Work order: Without copying any picture, transcribe exactly the lines of the data below from the one containing "Frame 6, 13:00" through the one containing "A very bright".

━━ Record extracts ━━

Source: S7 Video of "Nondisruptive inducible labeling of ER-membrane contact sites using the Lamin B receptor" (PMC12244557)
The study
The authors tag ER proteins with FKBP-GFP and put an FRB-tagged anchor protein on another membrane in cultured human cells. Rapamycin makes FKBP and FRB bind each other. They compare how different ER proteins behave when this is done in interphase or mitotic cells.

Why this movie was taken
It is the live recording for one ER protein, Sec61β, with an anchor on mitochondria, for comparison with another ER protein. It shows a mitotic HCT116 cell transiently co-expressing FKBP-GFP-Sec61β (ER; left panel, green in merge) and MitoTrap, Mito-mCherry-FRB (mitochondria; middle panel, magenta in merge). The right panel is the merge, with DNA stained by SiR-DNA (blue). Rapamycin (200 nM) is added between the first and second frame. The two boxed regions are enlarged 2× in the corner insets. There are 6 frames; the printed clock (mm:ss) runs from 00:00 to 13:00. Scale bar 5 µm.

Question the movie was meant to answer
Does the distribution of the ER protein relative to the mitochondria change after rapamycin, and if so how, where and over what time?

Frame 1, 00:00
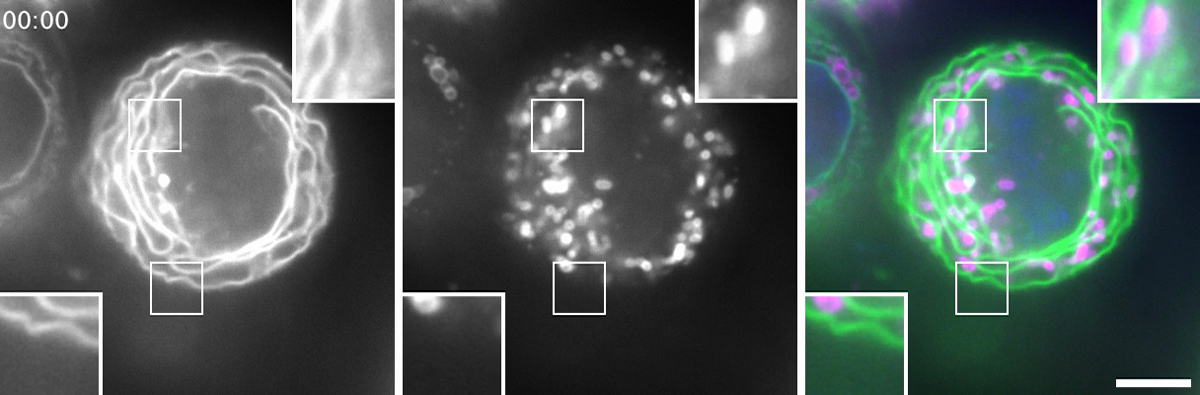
This HCT116 cell is in mitosis. Its nuclear envelope is gone as a separate shell, and its ER has been reorganised into long, curved cisternae nested around the region of the spindle and chromosomes. Sec61β is a small tail-anchored protein spread through ER membrane, and here FKBP-GFP-Sec61β traces those cisternae as continuous, mostly even lines, seen edge-on in section. Mitochondria carrying MitoTrap are short, separate bodies, some already resolved as rings, as expected for an outer-membrane anchor. Most lie between the ER layers, but several sit inside the innermost cisterna on one side, and the centre is nearly free of them. In other mitotic human cells an ellipsoid zone around the spindle excludes ER and mitochondria (PMC9066052). SiR-DNA is faint but already marks one elongated, lumpy chromosome mass about 11 by 5 µm, so the cell is probably in prometaphase.

Rapamycin will bridge FKBP on the ER to FRB on the mitochondrial surface. Sec61β is expected to diffuse freely in the ER membrane, so it could be captured where the two organelles already touch, and the bridges could then zip more ER onto the mitochondria. The alternative is that it stays spread through the ER.

This frame is the state before the drug. In the upper boxed region mitochondria sit beside ER without obvious Sec61β enrichment around them, and the lower box has mostly peripheral cisternae. A few bright Sec61β blobs beside the central region, close to mitochondria, already exist. They are possibly overexpression aggregates and should not be counted as a response.

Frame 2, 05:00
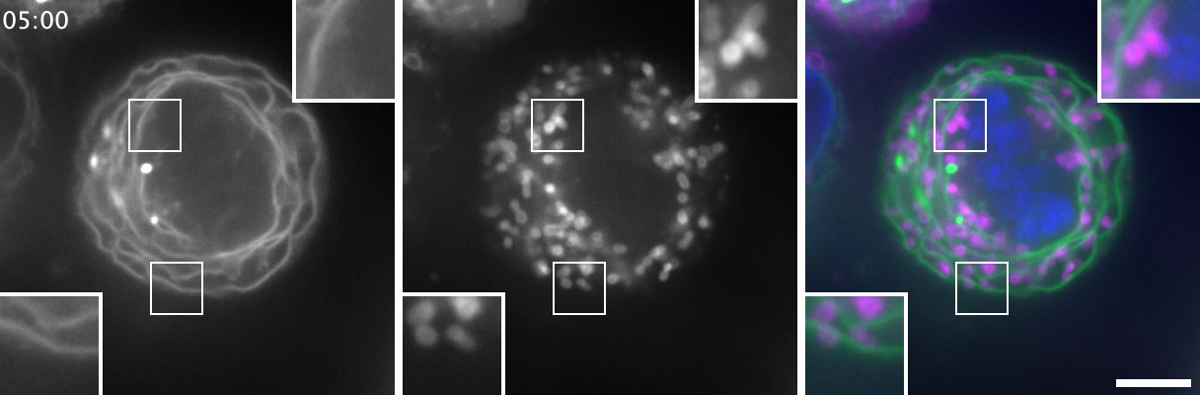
By 05:00, the first frame after rapamycin, Sec61β still runs along the ER cisternae and has not visibly gathered on mitochondria. In the upper box a cluster of mitochondria sits just inside a cisterna with no Sec61β coat. In the lower box mitochondria now lie among the cisternae, which stay even beside them. Across the cell Sec61β and MitoTrap remain on separate structures, so proximity alone has not produced visible capture.

The drug went in at an unstated moment within this five-minute gap, so the cell's real exposure could be short. Another recording of this study, LBR with a plasma-membrane anchor and the same five-minute gap, also shows no response at 05:00, whereas LBR with MitoTrap forms spots on mitochondria within tens of seconds of addition. Late drug arrival is therefore at least as likely as a shortage of contacts close enough to bridge.

The ER is dimmer throughout, without a matching gain on mitochondria, so bleaching or a focus change is likelier than relocation. The bright Sec61β blobs persist, with others among the outer cisternae; they mostly lack MitoTrap, which favours aggregates over captured ER.

The chromosomes stand out better, probably through dye uptake, but form the same elongated, irregular mass inside the ER shell, consistent with prometaphase.

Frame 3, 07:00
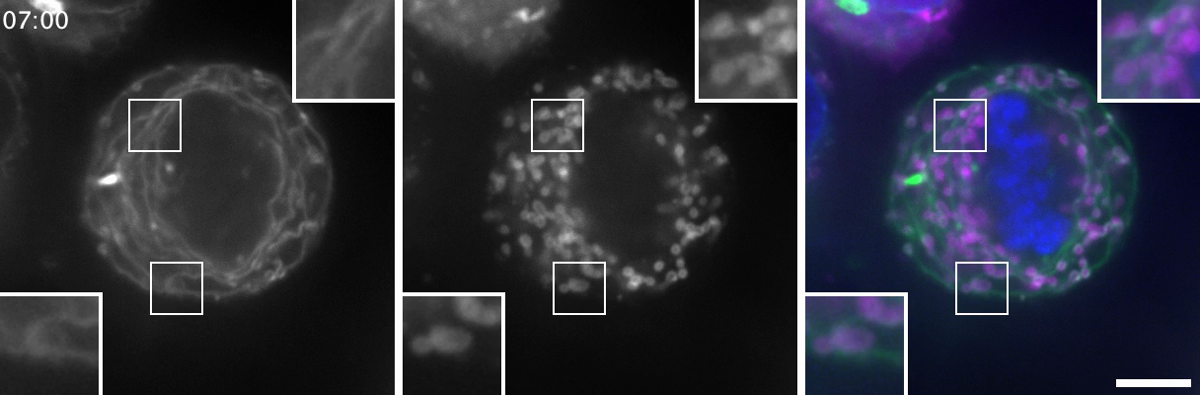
Sec61β capture has begun, and it begins at the cell periphery. Several mitochondria near the cell edge now carry small, bright Sec61β rings and caps that match their MitoTrap outlines, where the edge cisternae were smooth at 05:00. Most Sec61β still spreads through the ER, and the long cisternae persist around the spindle region. Mitochondria deeper in the cell have little coat: the upper box shows only thin ER strands running between clustered mitochondria, and in the lower box a cisterna bends around them as a faint curve.

This fits rapamycin bridges zipping ER membrane along mitochondria from existing contacts. The ring-for-ring match makes ordinary cisternal remodelling or a new focal plane an unlikely explanation at the edge, though either could account for the fainter changes in the boxes. Why outer mitochondria go first is not shown; they may lie closer to ER, or rapamycin may reach them slightly earlier.

The chromosomes form a slightly narrower, straighter band of unchanged area, about 11.5 by 4 µm. That may be early alignment or a small tilt of the mass. The bright Sec61β blobs have changed position or left focus, consistent with mobile aggregates.

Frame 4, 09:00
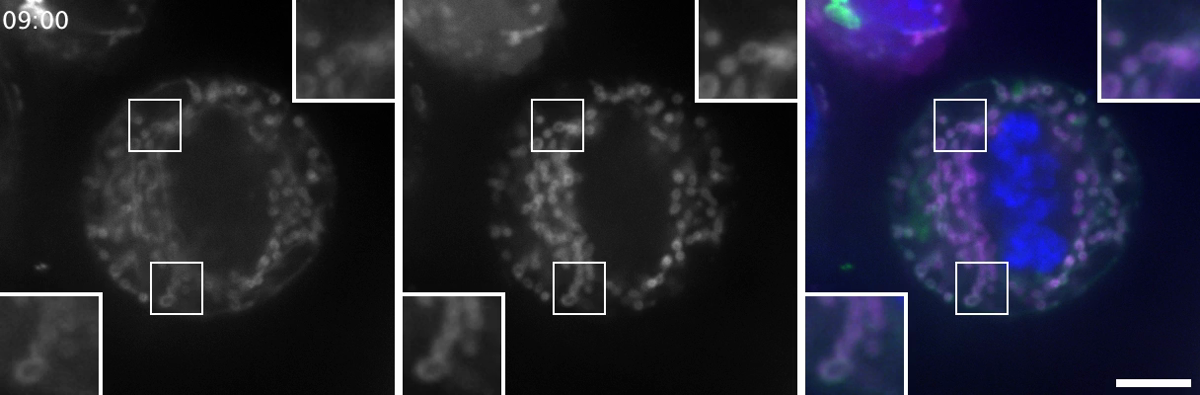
Sec61β is now mainly on the mitochondria, as the capture that started at the edge extends through the cytoplasm. GFP that mostly traced long cisternae at 07:00 now forms small rings matching MitoTrap rings in both boxes and across the cell, while faint cisternal arcs remain, mainly near the cell edge, with some hazy layered signal among the inner mitochondria. Bleed-through is unlikely, since brighter MitoTrap gave no such rings earlier. The cell has also shifted by about 1 µm, so the boxes do not hold the same mitochondria as before. A neighbouring interphase cell, only partly in view, now has Sec61β on its mitochondria while its nuclear-envelope signal has weakened, so the response is not confined to mitosis.

Sec61β is membrane-anchored, so the ER has probably been drawn around the mitochondria: each bridge brings neighbouring membrane into range, and freely diffusing Sec61β can be trapped there. In mitotic HCT116 cells with a plasma-membrane anchor, pulling FKBP-GFP-Sec61β moved the ER itself, since calnexin and KDEL proteins followed (PMC9066052). Whether that holds for MitoTrap is not tested here, as there is no second ER marker.

Outer mitochondria carry about twice as much Sec61β relative to MitoTrap as deeper ones, so the inner ones lag. The crowded chains beside the chromosomes could reflect tethering through shared ER or simply overlap within the section.

The chromosomes form a lumpy, elongated band with gaps, without anaphase separation.

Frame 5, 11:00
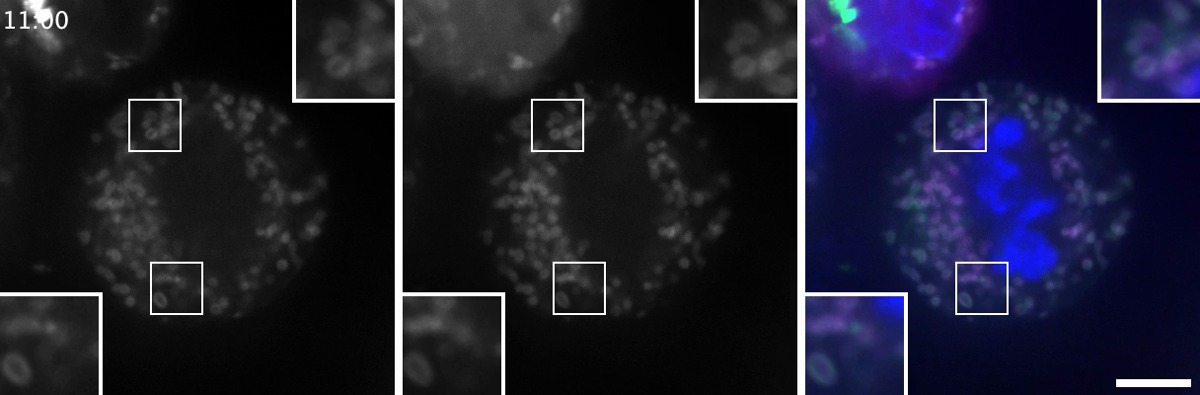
Sec61β capture is now close to complete: most of the free ER pool seems to have gone onto the mitochondria. The cisternal arcs that still lined the cell edge at 09:00 are no longer distinguishable, and nearly all remaining structured GFP forms rings or ovals matching MitoTrap, including the rosette in the upper box and the oval in the lower one. Both signals are dimmer, so bleaching or a focus shift may hide some faint ER, but peripheral mitochondria remain resolved with their Sec61β coats.

Mitochondria have gained Sec61β relative to MitoTrap at all depths, and the inner ones, which lagged at 09:00, have gained proportionally more. Whole-cell GFP and MitoTrap faded equally over this interval, so the gain is better explained by continued transfer than by bleaching. This suggests that capture spread inward as ER membrane or diffusing Sec61β reached them, with the outer ones still relatively richer.

The inner chains have loosened into more separate mitochondria, which argues against firm tethering through shared ER. The chromosome mass keeps its length but now shows projecting arms and wider gaps, through chromosome movement or a different focal plane. Prometaphase still fits, and anaphase has not begun.

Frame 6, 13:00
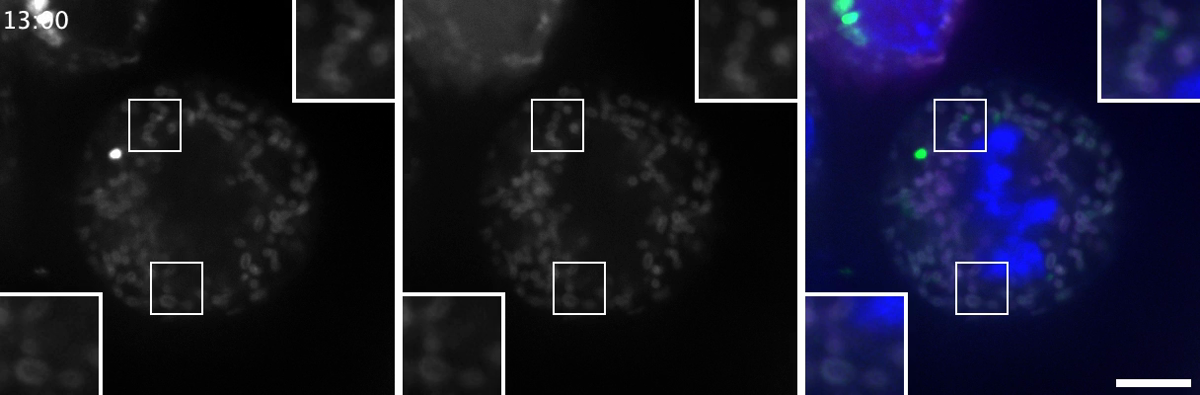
Sec61β relocation has reached a plateau: the protein remains on mitochondria, and no cisternal network has returned. Nearly every resolvable GFP ring or oval still matches MitoTrap. In the upper box the rosette has given way to a short row of mitochondria, also Sec61β-positive, while the lower box again holds coated ovals. The coats thus persist as mitochondria rearrange or pass through focus, as expected from FKBP–rapamycin–FRB bridges, which are known to be very stable. Both signals keep fading together, which suggests bleaching rather than release.

Mitochondria nearest the chromosomes remain relatively richer in MitoTrap, so the inward spread I proposed at 11:00 has not evened out the coats; their access to ER may be limited.

A very bright Sec61β blob has appeared near the cell edge without MitoTrap, probably an aggregate entering focus rather than captured ER.

The chromosomes keep their irregular, armed shape, which supports prometaphase; the cell has not entered anaphase.

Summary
In this mitotic HCT116 cell, the ER forms nested cisternae around the spindle region, with mitochondria mostly lying between them. At 00:00 FKBP-GFP-Sec61β traces the cisternae evenly. Rapamycin bridges FKBP to the FRB on mitochondria, but at 05:00 Sec61β still lines the cisternae and spares adjacent mitochondria. Capture is first clear at 07:00, when mitochondria near the cell edge carry Sec61β rings. By 09:00 most Sec61β forms rings matching MitoTrap, with weak cisternal arcs left near the cell edge. By 11:00 those arcs are no longer distinguishable and the inner mitochondria, which lagged, have gained Sec61β; at 13:00 the coats persist.

From 07:00 to 11:00 Sec61β builds up on mitochondria in fairly even steps and from the outside inward. This fits zippering, in which early bridges bring more membrane into range and diffusing Sec61β is trapped, but the movie does not show the mechanism. With a plasma-membrane anchor, FKBP-GFP-Sec61β pulled the ER itself in mitotic HCT116 cells (PMC9066052), which makes wrapping by ER membrane likely here. Without a second ER marker it is unproven. The chromosomes stay an elongated, irregular mass of similar size, probably in prometaphase, and do not enter anaphase; their brightening is probably dye uptake.

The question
Yes. After rapamycin, Sec61β moves from the cisternal network to the mitochondria. It outlines whole mitochondria throughout the cytoplasm rather than marking a few discrete patches, so the final pattern does not look like selective labelling of pre-existing contact sites. In another recording of this study, LBR with the same anchor gathers instead into small bright spots on mitochondria. Frames 00:00 and 05:00 show the starting distribution, 07:00 the onset at the edge, 09:00 the spread through the cell, and 11:00–13:00 near completion and a plateau.

The movie answers whether and where clearly, but how and when only partly. The drug was added at an unstated time within the first five minutes, and LBR recorded with the same gap and a plasma-membrane anchor also shows nothing until 07:00, so the delay cannot be assigned to Sec61β. Two-minute sampling, fading and focus changes blur the kinetics and could hide residual ER. This is one mitotic cell, with no drug-free control in the movie.

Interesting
1. Mitochondria stay out of the chromosome region at 09:00–11:00, although the Sec61β-marked envelope around it has gone. Some already sat inside that envelope at 00:00–05:00, so it was probably not the only barrier. The spindle may exclude them, or Sec61β-poor cisternae may remain. I am fairly sure of the pattern but not the cause. A luminal ER marker, a tubulin marker and nocodazole would help separate these.

2. Mitochondria deep in the cell acquire Sec61β later than those near the edge, and those nearest the chromosomes remain richer in MitoTrap relative to Sec61β. Inner mitochondria may reach less ER, or may carry more anchor. I am moderately sure, as focus and overlapping organelles affect the ratio. Ratio imaging in 3D, with electron microscopy of ER wrapping, would test it.

3. A neighbouring interphase cell, partly in view, also gains Sec61β on its mitochondria by 09:00 while its nuclear-envelope signal weakens. Capture may therefore draw Sec61β even from the nuclear envelope, which is continuous with the ER. My confidence is low, because the cell is cut off and leaves focus. Whole interphase cells with an independent nuclear-envelope marker would test this.

━━━

Exercise output:
Frame 6, 13:00
Sec61β relocation has reached a plateau: the protein remains on mitochondria, and no cisternal network has returned. Nearly every resolvable GFP ring or oval still matches MitoTrap. In the upper box the rosette has given way to a short row of mitochondria, also Sec61β-positive, while the lower box again holds coated ovals. The coats thus persist as mitochondria rearrange or pass through focus, as expected from FKBP–rapamycin–FRB bridges, which are known to be very stable. Both signals keep fading together, which suggests bleaching rather than release.

Mitochondria nearest the chromosomes remain relatively richer in MitoTrap, so the inward spread I proposed at 11:00 has not evened out the coats; their access to ER may be limited.

A very bright Sec61β blob has appeared near the cell edge without MitoTrap, probably an aggregate entering focus rather than captured ER.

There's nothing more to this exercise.